Adele sonrió, pero reconocí esa sonrisa. Era educada, no cálida.

“Me alegro de que hayas venido”, dijo ella.

Maya tocó la mejilla de Adele.

Entonces se giró hacia mí. “Robert.”

Sus ojos recorrieron mi traje. “Pareces cansado.”

“Quince años de crianza de los hijos hacen eso.”

Harry se movió detrás de ella.

La sonrisa de Maya se tensó. —No empieces hoy.

“No tenía pensado hacerlo.”

“Esta es la boda de Adele.”

“Lo sé. Por eso estoy aquí.”

Su mirada se aguzó. “Siempre has sido bueno para aparentar nobleza”.

Apreté la mandíbula.

Adele me miró por encima del hombro de Maya.

Aún no.

Así que me tragué la respuesta que quería dar.

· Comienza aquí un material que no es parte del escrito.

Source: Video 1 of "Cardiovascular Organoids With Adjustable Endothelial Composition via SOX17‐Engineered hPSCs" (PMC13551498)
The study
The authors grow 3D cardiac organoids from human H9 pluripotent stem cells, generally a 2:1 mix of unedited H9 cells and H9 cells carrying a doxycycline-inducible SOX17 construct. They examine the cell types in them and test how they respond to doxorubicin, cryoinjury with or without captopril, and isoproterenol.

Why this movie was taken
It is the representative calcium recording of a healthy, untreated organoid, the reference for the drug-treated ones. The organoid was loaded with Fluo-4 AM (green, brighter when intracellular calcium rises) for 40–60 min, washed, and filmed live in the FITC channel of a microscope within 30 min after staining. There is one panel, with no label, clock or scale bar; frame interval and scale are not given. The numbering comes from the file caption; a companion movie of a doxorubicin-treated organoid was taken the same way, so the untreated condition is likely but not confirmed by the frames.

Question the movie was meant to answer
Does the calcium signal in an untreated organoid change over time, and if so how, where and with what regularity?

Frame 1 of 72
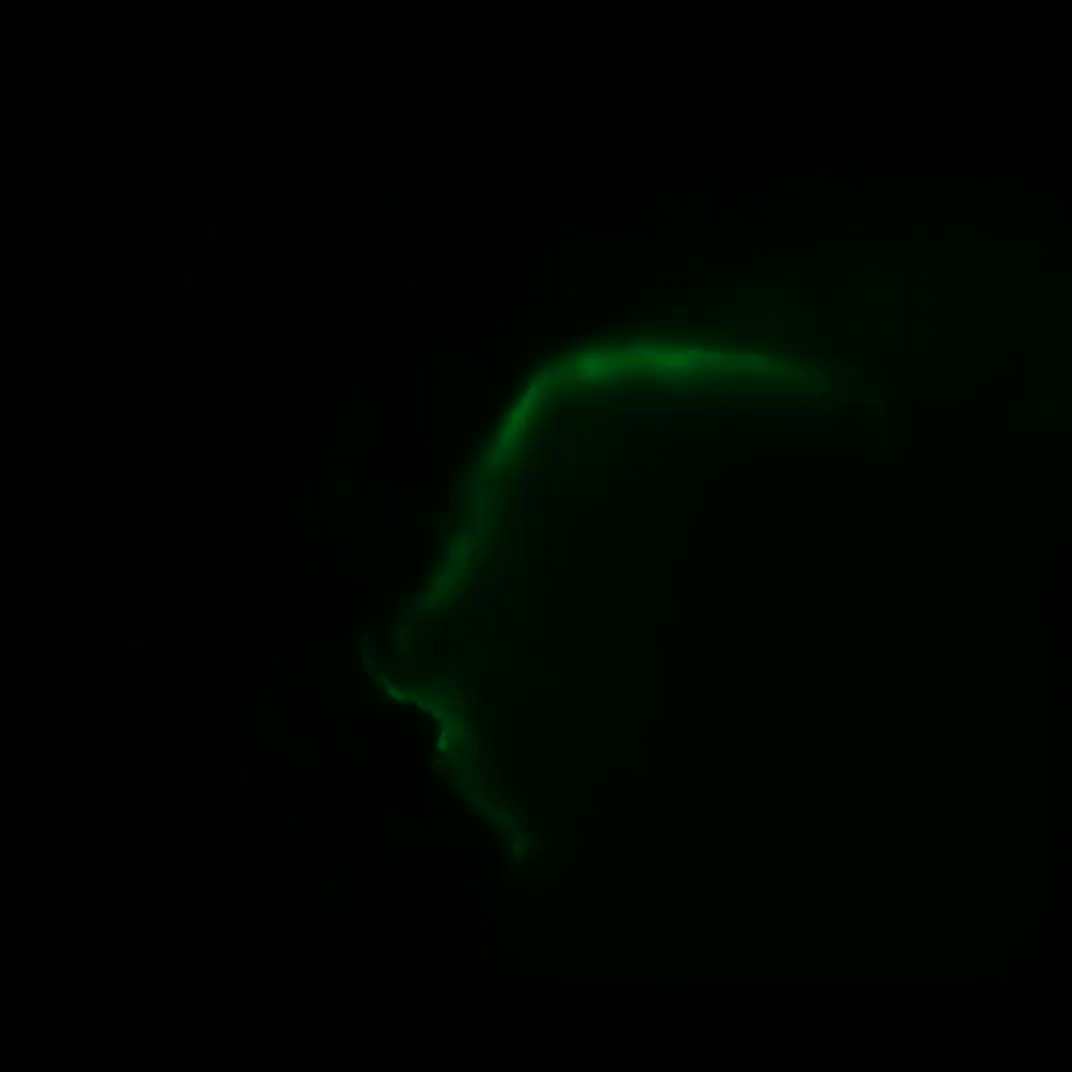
This is a cardiac organoid, a ball of human heart-lineage tissue in which beating cardiomyocytes probably share space with endothelial and other supporting cells. In the usual recipe about a third of the starting cells carry inducible SOX17, a factor that drives pluripotent cells toward endothelial progenitors [PMC11096437]. In stem-cell-derived cardiomyocytes, spontaneous calcium transients need entry through L-type channels and release through ryanodine receptors, and SERCA refills the sarcoplasmic reticulum [PMC3069979]; the sodium-calcium exchanger generally extrudes the rest. Gap junctions let one pacemaking region recruit its neighbours, so a well-coupled organoid should flash as a unit at regular intervals. The recording tests whether this one does.

At this moment the outer tissue reports calcium at a modest level: Fluo-4 traces a curved, folded rim, with two slightly brighter patches along the broad arc and a thin, sharp edge at the indentation. The interior is nearly dark, which probably reflects poor dye penetration or a fluid-filled or less viable core, and does not show that inner cells lack calcium activity. The brighter patches could be cells with higher calcium, or simply thicker, better-loaded tissue. The low signal would fit rest between beats, but Fluo-4 is not ratiometric, so one frame cannot separate resting calcium from a weak or decaying transient.

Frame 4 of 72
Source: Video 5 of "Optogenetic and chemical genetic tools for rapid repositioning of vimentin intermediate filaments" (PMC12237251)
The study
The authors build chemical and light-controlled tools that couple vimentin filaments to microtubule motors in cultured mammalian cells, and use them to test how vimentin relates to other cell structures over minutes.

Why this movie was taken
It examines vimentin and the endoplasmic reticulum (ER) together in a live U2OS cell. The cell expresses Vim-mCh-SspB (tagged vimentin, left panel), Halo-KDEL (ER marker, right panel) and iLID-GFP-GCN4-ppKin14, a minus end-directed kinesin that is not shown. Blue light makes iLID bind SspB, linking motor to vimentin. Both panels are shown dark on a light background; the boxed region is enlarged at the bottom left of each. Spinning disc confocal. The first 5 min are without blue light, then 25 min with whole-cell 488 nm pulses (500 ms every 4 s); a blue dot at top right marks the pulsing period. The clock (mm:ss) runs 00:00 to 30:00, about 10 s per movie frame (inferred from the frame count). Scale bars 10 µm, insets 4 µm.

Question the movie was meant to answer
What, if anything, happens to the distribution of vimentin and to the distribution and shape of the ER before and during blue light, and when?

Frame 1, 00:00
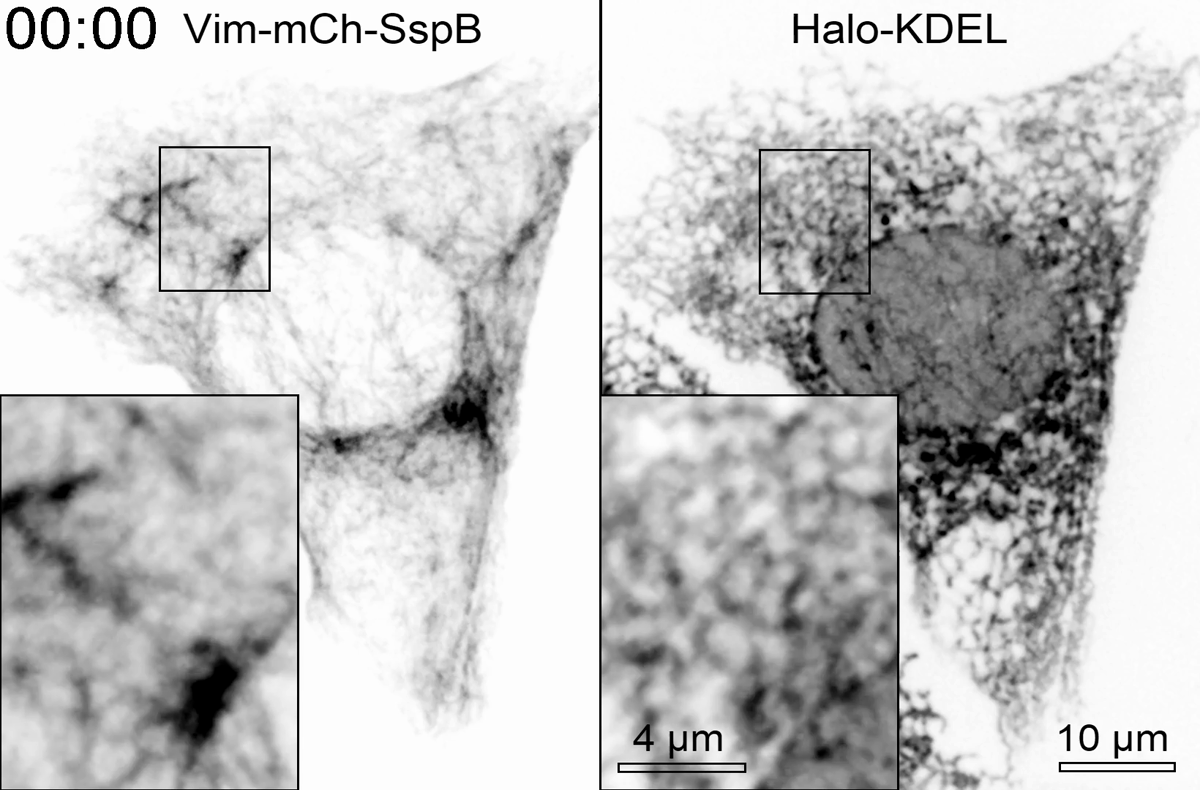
This U2OS cell is in its dark, uncoupled state: no blue-light dot is shown, so few motors should be linked to vimentin yet. Its vimentin forms fine filaments reaching almost to the cell edges, with dense bundles beside and below the nucleus and a few thicker clumps in the boxed region. Filaments also cross the nuclear area, probably passing over or under the nucleus.

The ER, marked by lumenal Halo-KDEL, is one continuous membrane system. It is crowded around the nucleus and opens into a polygonal mesh of tubules joined at junctions toward the periphery, most clearly in the lower extension. Vimentin's dense bundles partly overlap crowded ER, but this alone does not show attachment.

In other work, motors and growing microtubule tips extend ER tubules (PMC7090928), and vimentin anchors the crowded perinuclear ER through the ER protein RNF26 (PMC10505911). Here, light should make iLID bind SspB and recruit the ppKin14 motor, which walks to microtubule minus ends, usually concentrated near the nucleus in such cells. If vimentin and ER are coupled, ER membrane should be carried inward with the filaments. The ER outline could still stay spread, because tubules can grow out again, so movement of membrane and reach of the network are separate tests. The five dark minutes provide the baseline.

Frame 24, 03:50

La ceremonia comenzó poco después. Adele entrelazó su brazo con el mío y, por un instante, volví a ver a la chica en las escaleras.

—Me estás apretando la mano, papá —susurró ella.

Las puertas se abrieron y todos se pusieron de pie.

Cuando llegamos hasta Jerome, miró a Adele como si comprendiera lo que ella había sobrevivido sin necesidad de que se lo explicara.

El oficiante preguntó quién la había presentado.

Abrí la boca.

Adele me apretó el brazo. “El hombre que me crió sí lo hace”.

La habitación murmuró.

Le di un beso en la mejilla y me aparté.

Maya ya no sonreía.

Durante una hora, dejé que la boda siguiera siendo hermosa. Jerome lloró antes que Adele. Mia lloró con ambos. Lucille le ofreció un pañuelo sin apartar la vista de Maya.

Entonces oí a Maya cerca de la familia de Harry.

“Quería estar allí”, dijo. “Por supuesto que sí. Pero Robert lo complicó todo”.

Harry asintió. “Maya lo intentó durante años. Él mantuvo a las chicas aisladas”.

Una mujer que estaba a su lado me miró fijamente.

Maya suspiró. “No sabes lo que significa para una madre estar separada de sus bebés ”.

Dejé mi vaso de agua sobre la mesa.

Penélope apareció a mi lado. “Papá”.

Los ojos de Mia estaban húmedos. —Por favor, dime que oíste eso.

“Lo oí.”

La voz de Lucille era baja. “Di la palabra.”

Piper susurró: “Aquí no. Por favor.”

Shannon solo miraba fijamente a Maya.

Di un paso adelante.

Adele me tocó el brazo.

“Todavía no, papá.”

“Está mintiendo sobre todos nosotros.”

“Entonces, ¿por qué esperar?”

Adele miró hacia la caja blanca que estaba cerca de la mesa de regalos.

“Porque esta vez, no vamos a responder a una mentira con ira. Vamos a responder con pruebas.”

Al otro lado de la habitación, Maya se reía como si estuviera ganando.